Consider a prod branching model. We need to move fast, and we have made great progress in our team having main deploy to dev without PRGB (Peer Review/Green Build). This lets us ship to internal test cases and ourselves faster. We can’t afford waiting hours for a human PR, especially in a multi-timezone world.

Invest in Your AI Setup

Spend real time on your repo’s AI configuration: skills, agent definitions, memory files. Continuously update them. This isn’t set-and-forget; it’s a living system that gets better the more you feed it.

Your Role Changes

You become more of an architect and builder. Work with the AI to explore architecture options. Let it suggest implementation details. Press it with your domain knowledge. Then let it implement.

When something important is happening, read along to the thinking as the agent works. You don’t need to write the code, but you should understand what’s being built.

Talk to your code through the Agent

Want to know how something works? Ask the agent. It explores the repo and returns a natural language explanation, often with key implementation snippets.

Want to make a small adjustment, suggest an improvement, or propose a new approach? Ask. It’s especially powerful to explain why you want that change. This lets the model use its knowledge to contextualize the goal, often leading to stronger outputs.

An agent-driven interface or tool suits this paradigm, keeping you focused on the outcome while delegating details to your agentic coworker.

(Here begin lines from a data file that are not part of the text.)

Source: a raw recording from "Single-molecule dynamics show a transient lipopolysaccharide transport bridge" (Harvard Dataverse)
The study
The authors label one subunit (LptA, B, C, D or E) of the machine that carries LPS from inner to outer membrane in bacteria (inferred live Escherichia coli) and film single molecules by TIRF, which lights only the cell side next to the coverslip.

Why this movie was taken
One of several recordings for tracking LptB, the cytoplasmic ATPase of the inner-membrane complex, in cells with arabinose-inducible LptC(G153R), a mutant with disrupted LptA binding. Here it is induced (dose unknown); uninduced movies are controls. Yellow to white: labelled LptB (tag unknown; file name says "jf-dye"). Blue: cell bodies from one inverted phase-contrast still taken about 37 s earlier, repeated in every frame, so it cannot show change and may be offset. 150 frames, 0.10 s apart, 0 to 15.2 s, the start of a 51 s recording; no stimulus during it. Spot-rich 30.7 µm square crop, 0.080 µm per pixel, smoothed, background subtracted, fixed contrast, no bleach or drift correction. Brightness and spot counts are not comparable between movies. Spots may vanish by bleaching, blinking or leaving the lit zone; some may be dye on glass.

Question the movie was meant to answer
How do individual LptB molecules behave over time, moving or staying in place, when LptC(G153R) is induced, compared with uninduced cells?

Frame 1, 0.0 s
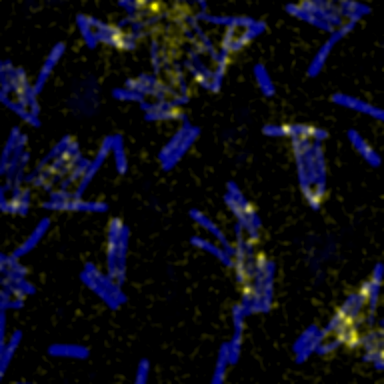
E. coli builds lipopolysaccharide (LPS) at its inner membrane but needs it on the outer face of its outer membrane, where it blocks many antibiotics and detergents. From other work, two LptB subunits hydrolyse ATP on the cytoplasmic side of LptF and LptG, which extract LPS from the inner membrane and push it through LptC, along a periplasmic bridge of LptA, to LptD and LptE. A complete bridge should tether LptB to the slow-moving outer membrane, whereas an unbridged LptB2FGC complex should drift within the inner membrane. Induced LptC(G153R), which binds LptA poorly, could compete with any normal LptC and release LptB from that tether; the movie tests this through LptB's motion.

At the start, labelled LptB appears as a few compact spots at cell edges and ends, over dimmer, patchier signal, mostly in clustered rods; several isolated rods show little or none. The compact spots could be slow complexes or several molecules together, and the haze could include faster ones blurred during exposure. Spots off the outlines may be dye on glass or reflect the earlier cell image's offset. One frame cannot show whether LptB is bridged or free.

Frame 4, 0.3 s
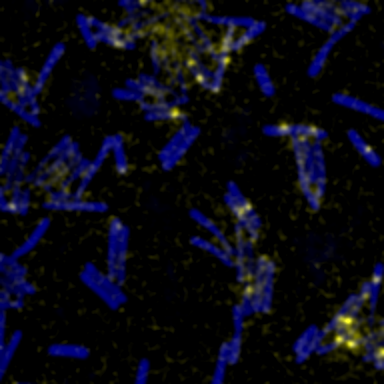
LptB already shows two kinds of behaviour within three exposures. Some spots hold their place: one at a rod end beneath the large upper cluster and another at the edge of the group just below it stay within roughly 0.1 µm, as expected if those complexes are bridged to the outer membrane. In other work, untethered inner-membrane complexes typically wander a few tenths of a micrometre in this time, so 0.3 s only hints at tethering, and dye stuck to glass would also stay still.

Other LptB signal is short-lived. The spot at the tip of the V-shaped group fades steadily, while one beside the central cluster lasts to 0.2 s and then largely disappears. In the central cluster's upper rods, a compact spot becomes a broader, divided patch, perhaps through movement or because several molecules overlap. These changes could reflect mobile LptB, but bleaching, blinking or exit from the lit zone fit too, so release by LptC(G153R) is not shown.

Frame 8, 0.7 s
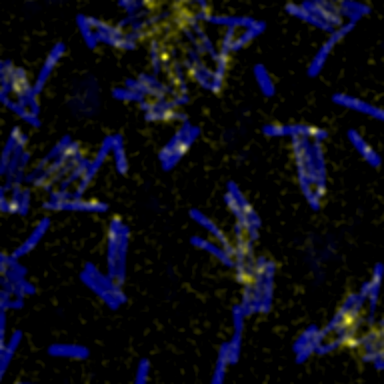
LptB molecules now divide more clearly by motion. In the upper cluster one gives the plainest drift so far, moving about 0.7 µm in small steps along one direction between 0.4 and 0.7 s and passing the rod-end spot that had held still, which is itself lost by 0.6 s. Such a path fits a complex drifting in the inner membrane. The spot at the edge of the group below, earlier listed as stationary, creeps about 0.2 µm along its rod by 0.6 s, then sits roughly 0.3 µm further on and dimmer at 0.7 s, which weakens its case for tethering. A spot in the rod capping the V-shaped group also shifts about 0.4 µm along the cell before dimming at 0.7 s.

LptB in the lone rod nearby stays in place throughout, and the main spot in the lower-right cluster persists, as bridged complexes would. A new spot in the upper cluster sharpens from 0.5 s and barely moves; another appears in the paired rods only at 0.7 s. These may be molecules slowing, entering the lit zone or leaving a dark state. Without the uninduced comparison, none of this can be assigned to LptC(G153R).

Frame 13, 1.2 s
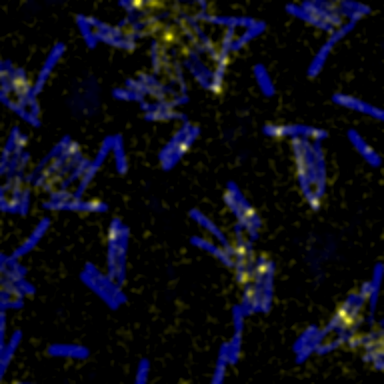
LptB mostly holds its sites now, and the largest apparent move is two molecules. Beside the V tip, one LptB dims as another brightens about 1 µm away at the tip itself. Both are visible at 0.6 and again at 0.8 s, so no molecule crossed; the tip molecule then stays within roughly 0.1 µm to 1.2 s.

In the capping rod, the LptB that had been creeping is back at 0.8 s where it was last seen, and holds there within about 0.2 µm to 1.2 s. Its dimming was therefore probably a blink, and the complex moved and then paused. Capture by an LptA bridge could do that, as could chance slow diffusion.

LptB in the paired rods holds within about 0.15 µm for all six exposures despite flickering, which strengthens its case for tethering. The drifting molecule below the upper cluster is lost by 1.0 s.

In the upper cluster, the apparent jump is also two molecules: both are visible at 0.9 and 1.0 s before the older one fades. Similarly, the central cluster gains new spots while an earlier one persists, so LptB there has not visibly scattered from one site.

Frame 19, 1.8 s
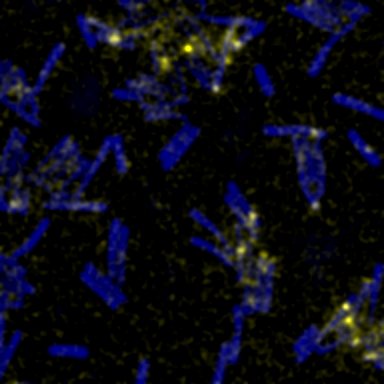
Several LptB molecules now reveal more by how long they hold a site than by how far they travel. In the lone rod LptB persists, and in the central cluster one site stays occupied to 1.8 s. Bridging to the outer membrane would explain such dwells, but stuck dye could too. At the tip of the V-shaped group, the same LptB molecule is still present but creeps roughly 0.3 µm toward the end of the cell by 1.6 s, so it is slow rather than fixed.

In the paired rods, LptB dims and shifts perhaps 0.3 µm by 1.4 s, then is lost by 1.5 s. That weakens the earlier case for tethering, although noise in a fading spot could create the shift. In the lower-right cluster, one spot creeps roughly 0.6 µm while its neighbour holds still, suggesting different mobility within the same group.

The upper cluster's bright molecule stays put until 1.4 s and is still dimly present at 1.5 s, when another is already lit over 2 µm away. The two are therefore separate molecules, and no jump is needed.

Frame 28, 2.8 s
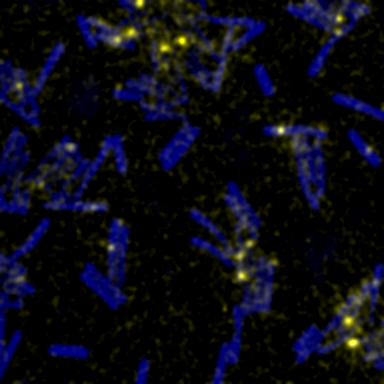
A single LptB molecule gives the clearest sign yet of drift in the inner membrane. In the middle of the upper cluster, it creeps about 0.7 µm in small steps between 1.8 and 2.8 s, staying traceable as it dims and recovers. That wandering is more than expected of a complex bridged to the outer membrane, although overlapping, blinking neighbours could mimic it. At the cluster's left side, a molecule appearing at 2.1 s shifts about 0.5 µm by 2.4 s and then lingers, while LptB beside it barely moves. Bridged and unbridged complexes in nearby cells could explain this contrast.

LptB also holds its site in the lone rod and the lower cluster, and a new one in the rod capping the V-shaped group flickers in place from 2.4 s. The long dwell at the V tip ends by 2.2 s, through bleaching or departure. A brief spot near 2.2 s lies away from any cell, probably stray dye, so brief signals alone do not identify LptB.

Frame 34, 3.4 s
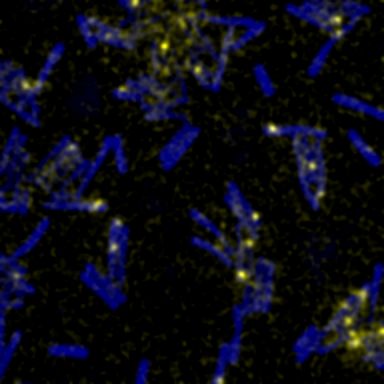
LptB in the rod capping the V-shaped group now looks mobile: it creeps about 0.7 µm toward the cell pole between 2.8 and 3.4 s in small steps along one path, so the earlier "flickers in place" no longer holds. A complex diffusing in the inner membrane without a complete bridge could do this. In the right part of the upper cluster, a molecule clearly lit from 3.1 s also shifts about 0.7 µm by 3.4 s.

Other LptB is confined. The upper of two bright spots in the lower-right cluster stays within about 0.1 µm for all seven exposures, as does one in the central cluster despite dimming at 3.1 s. Bridging to the outer membrane would explain that, though stuck dye would too. LptB in the lone rod only dims at 3.4 s and does not leave its site. The drifter in the middle of the upper cluster barely moves before fading by 3.4 s, so it may have slowed before bleaching or leaving. Mobile and confined LptB therefore coexist, but this alone cannot show that LptC(G153R) causes the drift.

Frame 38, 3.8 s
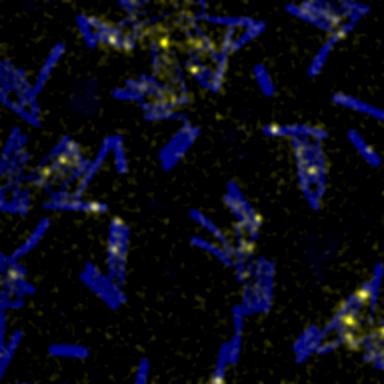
Several LptB molecules now stay near one site, including one that was drifting. In the rod capping the V-shaped group, LptB stops its creep and stays near the cell pole within roughly 0.2 µm. It could have been captured by an LptA bridge, but the curved pole could also simply confine a freely diffusing complex. Inside the V, another molecule holds until 3.6 s, then shifts about 0.3 µm as it dims, so a slow complex need not stay slow.

LptB in the lone rod brightens again at its usual site at 3.5 s, having dimmed in place without moving. In the lower-right cluster two sites stay put while brightening, perhaps because another molecule joins or the complex sits better in the lit zone. The central cluster's lower molecule stays within about 0.2 µm to 3.7 s, then nearly vanishes; bleaching or departure would both fit. In the left group, haze sharpens into two spots from 3.6 s, perhaps as LptB slows there.

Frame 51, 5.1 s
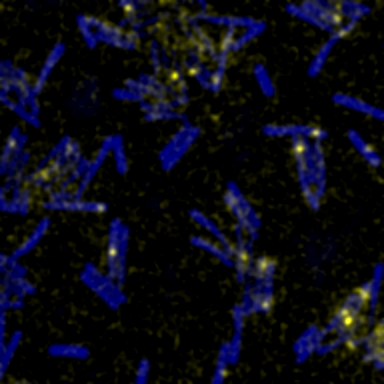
The longest-held LptB sites persist while other molecules are lost, move or appear. LptB in the lone rod still occupies the site seen at 0 s, and one spot in the lower-right cluster stays within about 0.1 µm throughout this interval. Free diffusion would rarely give such dwells; bridging to the outer membrane would, as would stuck dye. A second LptB molecule lights up in the lone rod at 4.0 to 4.2 s, roughly 0.7 µm nearer the pole, and is lost again while the first stays.

In the capping rod, LptB at the pole is lost by about 4.2 s, so its arrest was brief. Signal roughly 3 µm away at the opposite end is already visible beside it at 4.0 and 4.1 s, so that is another molecule.

In the upper cluster, two bright molecules hold until 4.7 s, then one disappears and the other dims and shifts about 0.5 µm by 4.9 s. The spot that brightens below them was already faintly present, so no long jump is needed; it then drifts about 0.4 µm by 5.1 s, as an unbridged complex could.

The left group's two spots revert to haze, through movement or bleaching. LptC(G153R)'s contribution remains untested.

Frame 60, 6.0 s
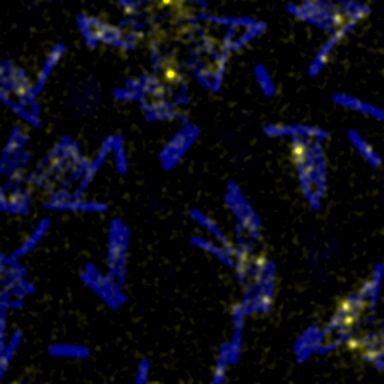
Confinement now dominates LptB's behaviour, with one fairly clear wanderer. In the lower-right cluster one LptB molecule still holds within about 0.1 µm, and two neighbours dim and return near their own sites. Inside the V, LptB flickers but stays within roughly 0.2 µm. In the upright pair of rods below the left group, a different pair from the one described earlier, it stays within roughly 0.4 µm until 5.9 s and is lost at 6.0 s, so that molecule probably bleached or blinked near its site. Bridging to the outer membrane would explain such dwells, though stuck dye would too.

In the rod hanging below the upper-right cluster, LptB appears by 5.3 s and wanders about 0.5 µm back and forth, as an unbridged inner-membrane complex might.

In the upper cluster, two molecules about 1.5 µm apart are both visible at first, then brighten alternately, which mimics hopping. The left one, earlier described as drifting, is back within roughly 0.3 µm at 5.9 s, weakening the case for sustained drift unless a second molecule took its place.

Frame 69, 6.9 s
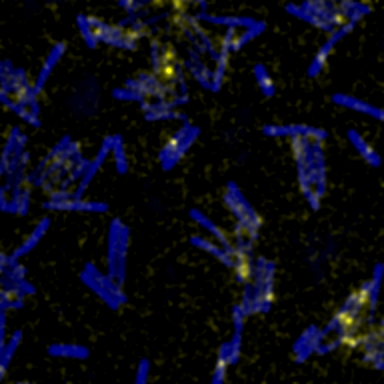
Labelled LptB again splits within a single group of cells. In the lower-right cluster, the longest-held molecule stays within about 0.1 µm, as expected of a bridged complex (or stuck dye). Its upper neighbour, earlier described as returning to its own site, creeps about 0.8 µm toward it by 6.9 s, with both visible throughout. A spot in the thin rod hanging below the central cluster moves a similar distance along the cell. Both paths fit complexes drifting without a complete bridge, though overlapping blinkers could mimic the first.

In the central cluster, an elongated patch sharpens from 6.3 to 6.6 s, then spreads downward, possibly a brief pause in a moving complex. LptB inside the V holds its site until it fades by 6.6 s, so it more likely bleached or blinked than moved away.

LptB appears by 6.5 s in a short, previously dark rod, and by 6.9 s in the paired rods just below the upper cluster. These last are different cells, almost 10 µm from the upright pair whose molecule was lost at 6.0 s, so the new spot says nothing about whether that one blinked or bleached.

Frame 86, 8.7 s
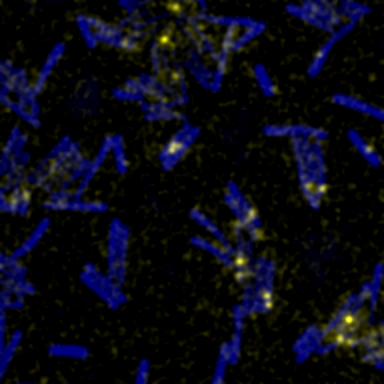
LptB in the upper cluster again mixes one real drift with neighbours that alternate. At first three LptB sites lie in a line: a molecule near the middle, already visible at 6.9 s, another lighting about 0.7 µm above it from 7.1 s, and a third below, seen until 7.4 s. The middle and upper ones are both visible at 7.1, 7.2, 7.4 and 7.5 s, so the apparent early shift is two molecules alternating. The upper one then drifts about 0.8 µm in small steps between 7.6 and 8.1 s and holds its new site to 8.7 s, as a complex without a complete bridge could do before slowing or being captured.

Elsewhere, LptB alternates between moving and lingering. In the short rod it shifts about 0.4 µm toward the pole by 7.2 s and stays nearby, where the cell end alone could confine it. In the thin rod below the central cluster, the earlier creeper stops, then fades in place. Such pauses could be brief capture by LptA or chance slow diffusion.

The longest-held molecule in the lower-right cluster still stays within about 0.1 µm, fitting bridging or stuck dye. In the paired rods, neighbouring LptB signals flicker, which can imitate movement.

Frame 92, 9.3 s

Mitigate risk with strong design, not manual review

If you’re not hand-writing code, your safety net shifts:

  • CI/CD pipelines: your automated quality gate
  • Sharding: limit the blast radius of any single change
  • RBAC (Role based access control) / JIT (Just in time) access: control who (and what) can write
  • Progressive rollouts & canary deploys across multiple clusters
  • AI-written e2e tests: this is your primary validation harness. If you’re reading any code, read the tests

What’s working really well with Rovo Dev

The all-in-one access to Atlassian products is genuinely great. Having Bitbucket and Pipelines integration in the agent has been a game changer. The agent can raise PRs, read diffs, and monitor builds without leaving the conversation. It makes it a seriously compelling daily driver.

Outcome

We’re building things we never would have committed to before. Too long, too complex, not enough domain expertise on the team. Even two months ago, I wouldn’t have believed we’d have a Firecracker-based microVM platform with 100ms warm starts and live migration between hosts, built in four weeks, entirely by LLMs.